ACTION ITEM: Where does the string "organelle" occur in the records below? Copy every line that holds it.

=== ENTRIES SUPPLIED ===

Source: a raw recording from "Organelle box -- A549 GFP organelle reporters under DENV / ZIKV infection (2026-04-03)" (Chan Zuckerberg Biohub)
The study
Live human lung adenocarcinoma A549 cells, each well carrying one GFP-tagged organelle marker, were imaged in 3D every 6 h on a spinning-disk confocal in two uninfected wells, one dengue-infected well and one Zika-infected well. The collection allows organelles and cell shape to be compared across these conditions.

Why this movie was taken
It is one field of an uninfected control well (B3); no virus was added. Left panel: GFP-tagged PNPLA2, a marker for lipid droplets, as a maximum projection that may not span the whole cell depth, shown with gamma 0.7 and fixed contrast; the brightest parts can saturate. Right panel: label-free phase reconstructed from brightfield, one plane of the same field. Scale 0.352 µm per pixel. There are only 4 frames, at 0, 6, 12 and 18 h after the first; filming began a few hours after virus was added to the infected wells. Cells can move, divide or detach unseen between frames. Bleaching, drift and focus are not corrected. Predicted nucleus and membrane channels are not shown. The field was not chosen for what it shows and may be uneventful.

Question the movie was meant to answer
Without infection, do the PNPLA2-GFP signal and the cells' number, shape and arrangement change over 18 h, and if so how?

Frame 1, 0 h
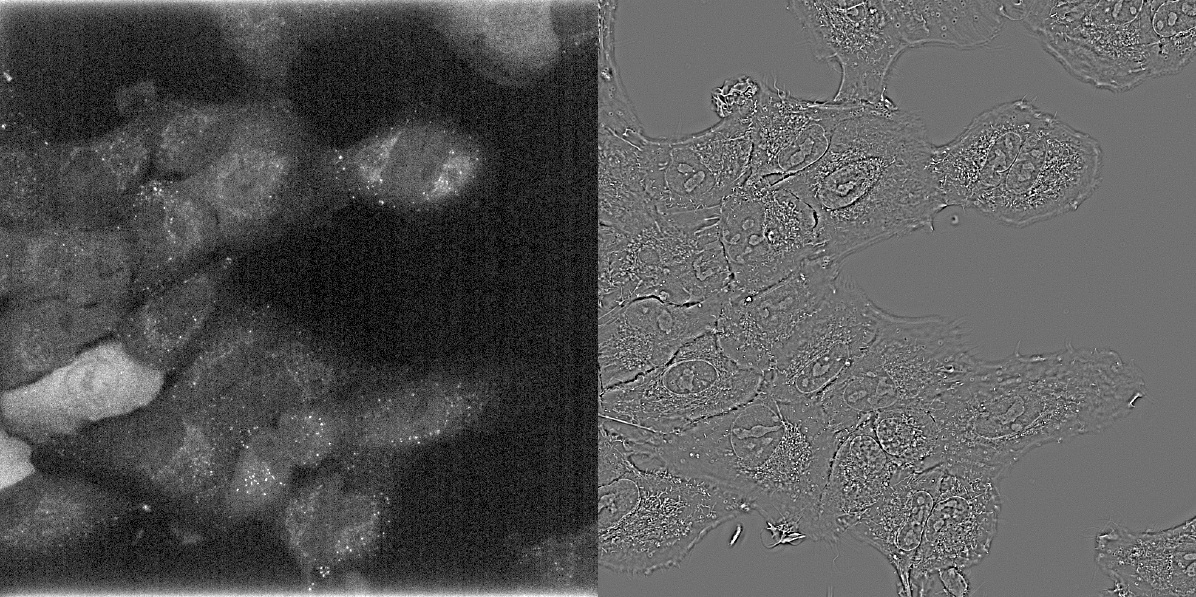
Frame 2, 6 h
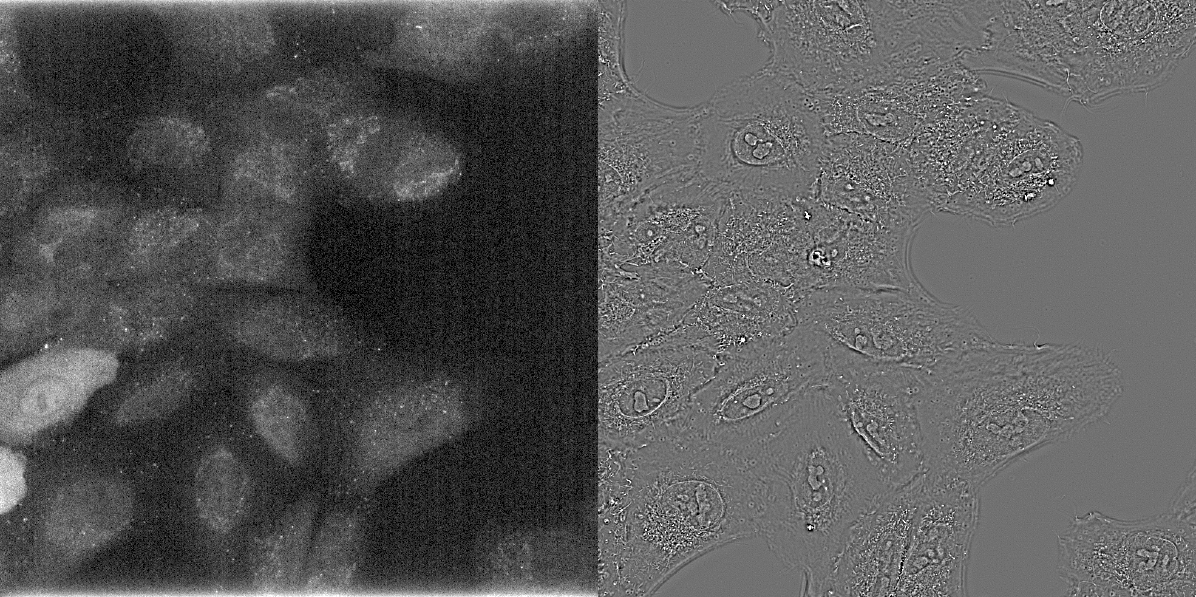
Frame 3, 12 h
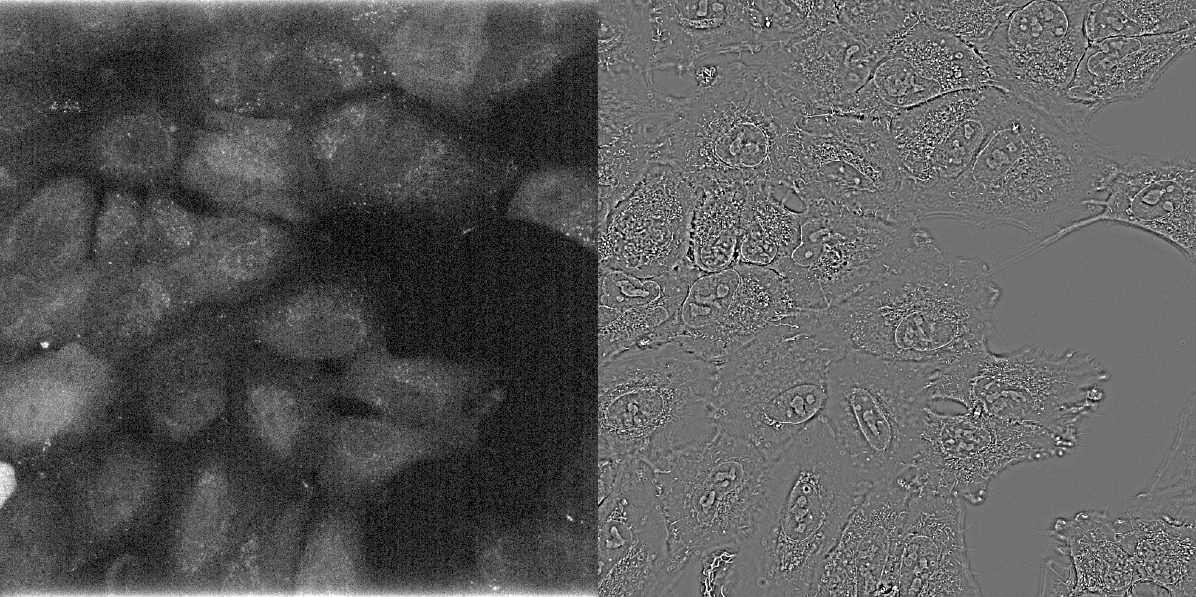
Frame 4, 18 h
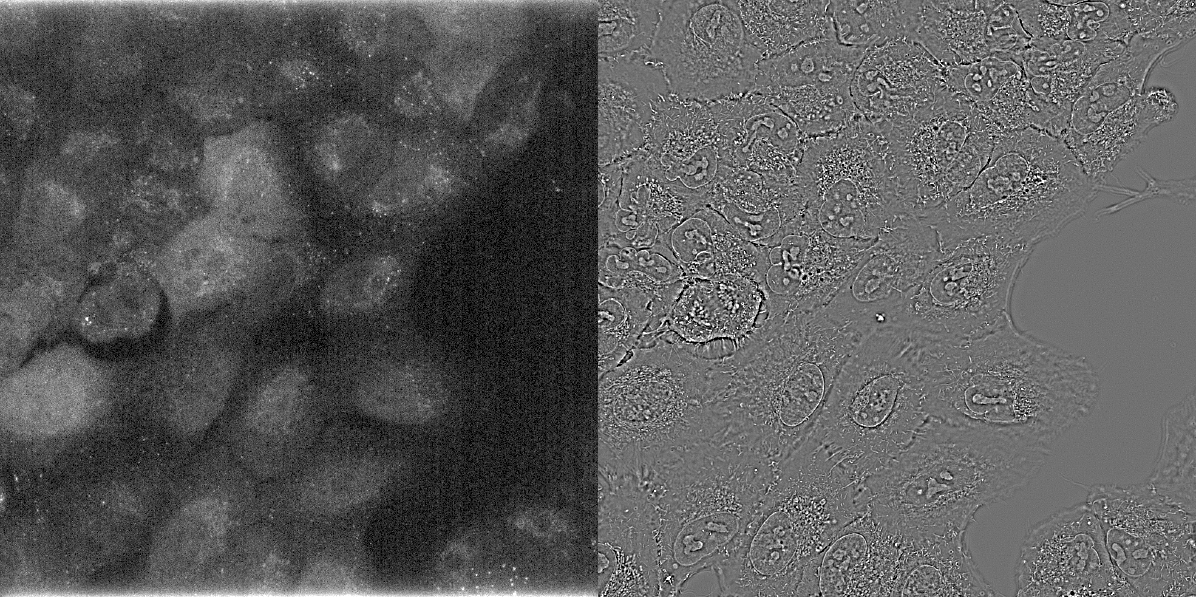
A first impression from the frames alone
Early loss of bright PNPLA2 puncta without a matching loss of diffuse signal. Seen: bright compact puncta fall to about a third per covered area by 6 h and stay low, while the typical diffuse level holds, as recorded in the notes along with similar declines in three other uninfected fields. Inference: lipase has left droplets, or droplets have shrunk, while total tagged protein is little changed. One explanation is recovery from the lipid or serum conditions around plating and mock treatment. The 0 h state may then be a transient high, with later frames nearer baseline. Fluorescence focus shared across the plate remains an alternative.

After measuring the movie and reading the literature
Bright PNPLA2-GFP dots fade in uninfected cells
In uninfected lung cancer cells, small bright dots of a GFP-tagged fat-digesting enzyme were about half as frequent or fewer after six hours in 4 of 4 uninfected fields and also fell in both infected-well fields, while the general glow hardly changed; whether the enzyme, its fat droplets, the cells' shape or the microscope's focus changed cannot be told from these projections.

PNPLA2 (ATGL) starts triglyceride breakdown on lipid droplets and is known to have both a droplet and a cytoplasmic pool. The tests that would name the cause here, a lipid stain, z stacks, other markers and a frame before 0 h, could not be run.

What is seen is firm. In the main field bright puncta fell from 5.6 to 2.2 per 1000 µm² of covered area by 6 h and stood at 1.7 at 18 h; raw counts were 146, 64, 61 and 55. The median cell signal stayed at 14-15 units, although the mean fell slightly. The loss is steeper for brighter puncta, 0.51-fold to 0.13-fold by threshold, and at 6 h affects upper and lower halves alike. Two of two matched cells fell.

It is not peculiar to this field. Four of four uninfected fields fell, as did one dengue-well and one Zika-well field, six of six in all from one plate; the dengue interval reaches 1.06. Decline is mostly graded, and the Zika field regained its puncta at 18 h alongside rounded, dying-looking cells. A comparison of infected wells only with their own 0 h frame could mistake this drift for a viral effect.

The cause is not settled. Constant background noise and held diffuse signal argue against bleaching. In the main field puncta do not widen as uniform blur of sufficient strength would make them. Phase contrast recovers after 6 h while puncta do not, and A3 fields lose puncta with little phase change. But a further test went partly against a purely punctum-specific change: away from puncta, at matched brightness, fine and coarse GFP contrast also fell at 6 h, and bright-cell edges softened in 4 of 4 measurable fields. Puncta widened in the Zika field, and phase granules per area dipped at 6 h in both B3 fields. Focus, axial sampling or flatter cells therefore contribute or may suffice. Because only a maximum projection of possibly incomplete depth, reduced in size, is available, the projection itself could have produced some or all of the loss.

I put a real decline of puncta at about 45%, focus or axial sampling at 35%, cell geometry or composition at 15%, and bleaching at 5%. Lipase detachment, droplet shrinkage and a plating or serum cause are inference; the record gives no handling details. Puncta coincide with phase granules only about twice as often as chance.

Published work shows nutrient-dependent ATGL localisation in perturbed cells; I found no report of this spontaneous drift. It is useful as a control warning and of modest biological interest.

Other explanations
1. Changed axial sampling or focus across the plate (about 35%). For: all six fields change together; contrast away from puncta and bright-cell edges soften; Zika puncta widen; phase contrast dips at 6 h in the main field (27.1 to 20.5) and B3_5 (27.9 to 20.9); the projection may not span the cell. Against: phase recovers by 12-18 h while puncta do not; both A3 fields lose puncta with little phase-contrast change (27.2 to 25.7; 25.2 to 25.6); widths are nearly stable in the uninfected fields (the largest class mean is 1.02), though widths describe only puncta still detected. A z-window missing puncta altogether is not tested.
2. Cell geometry or composition: spreading, flattening, division and migration (about 15% as main cause, probably contributes). For: coverage rises in all six fields, puncta are clustered, and softer edges and lower coarse contrast also fit flatter cells. Against: raw counts fall in the main and all three other uninfected fields, the non-clustered remainder falls, and 2 of 2 matched cells fall.
3. Bleaching (about 5%): disfavoured by the diffuse signal; a bound, non-exchanging pool is not excluded.
4. Display gamma, saturation: rejected (linearised, fixed contrast, saturated cells masked).
5. Virus: cannot be the common cause, since 4 of 4 uninfected fields show it.

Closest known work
Nearest opened: PMC11721518 (passages). Same: GFP-ATGL, with droplet localisation measured against nutrient state. Differs: oleate-loaded U2OS, imposed starvation and DFCP1 knockout. Left as new: only a descriptive decline of PNPLA2-GFP puncta in untreated A549 over 18 h, cause unknown.
PMC6989686 (passages opened): adipocyte ATGL is abundant in cytosol in the basal state and moves to droplets on forskolin or isoproterenol; same two pools, opposite direction.
PMC3669214 (passages opened): GFP-tagged PNPLA proteins have droplet and cytoplasmic pools in HeLa, and serum lipoprotein alters how endogenous ATGL delivery responds to brefeldin A; no untreated time course seen in those passages.
PMC7316345 (passages opened): HA-ATGL is mostly cytoplasmic plus droplet-associated; with ABHD5 co-expressed few droplets remain and both are mostly dispersed; overexpression.
PMC9881219 and PMC6611826 (not opened): droplet turnover and droplet-protein timing after perturbation.

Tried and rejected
Noise as cause: rejected (cell-free and inverted-peak controls). Area dilution: rejected by raw counts. A few rich cells as the whole effect: rejected. Uniform Gaussian defocus as the whole cause in the main field: disfavoured by widths, with an approximate noise model and detected puncta only; partial defocus remains, since sharpness away from puncta also fell. My first report claimed that phase granules do not fall: narrowed. Per area they fall at 6 h in the main field (56.6 to 36.8) and B3_5 (56.3 to 37.6), slightly in A3_5 (55.0 to 52.3), and recover later; the raw A3 rise reflects larger covered area. The compact-granular region (49 to 14) was not used as single-cell evidence because its cells cannot be matched. Nuclei were not segmented, so no per-cell counts.

===

REPLY:
Source: a raw recording from "Organelle box -- A549 GFP organelle reporters under DENV / ZIKV infection (2026-04-03)" (Chan Zuckerberg Biohub)
Live human lung adenocarcinoma A549 cells, each well carrying one GFP-tagged organelle marker, were imaged in 3D every 6 h on a spinning-disk confocal in two uninfected wells, one dengue-infected well and one Zika-infected well. The collection allows organelles and cell shape to be compared across these conditions.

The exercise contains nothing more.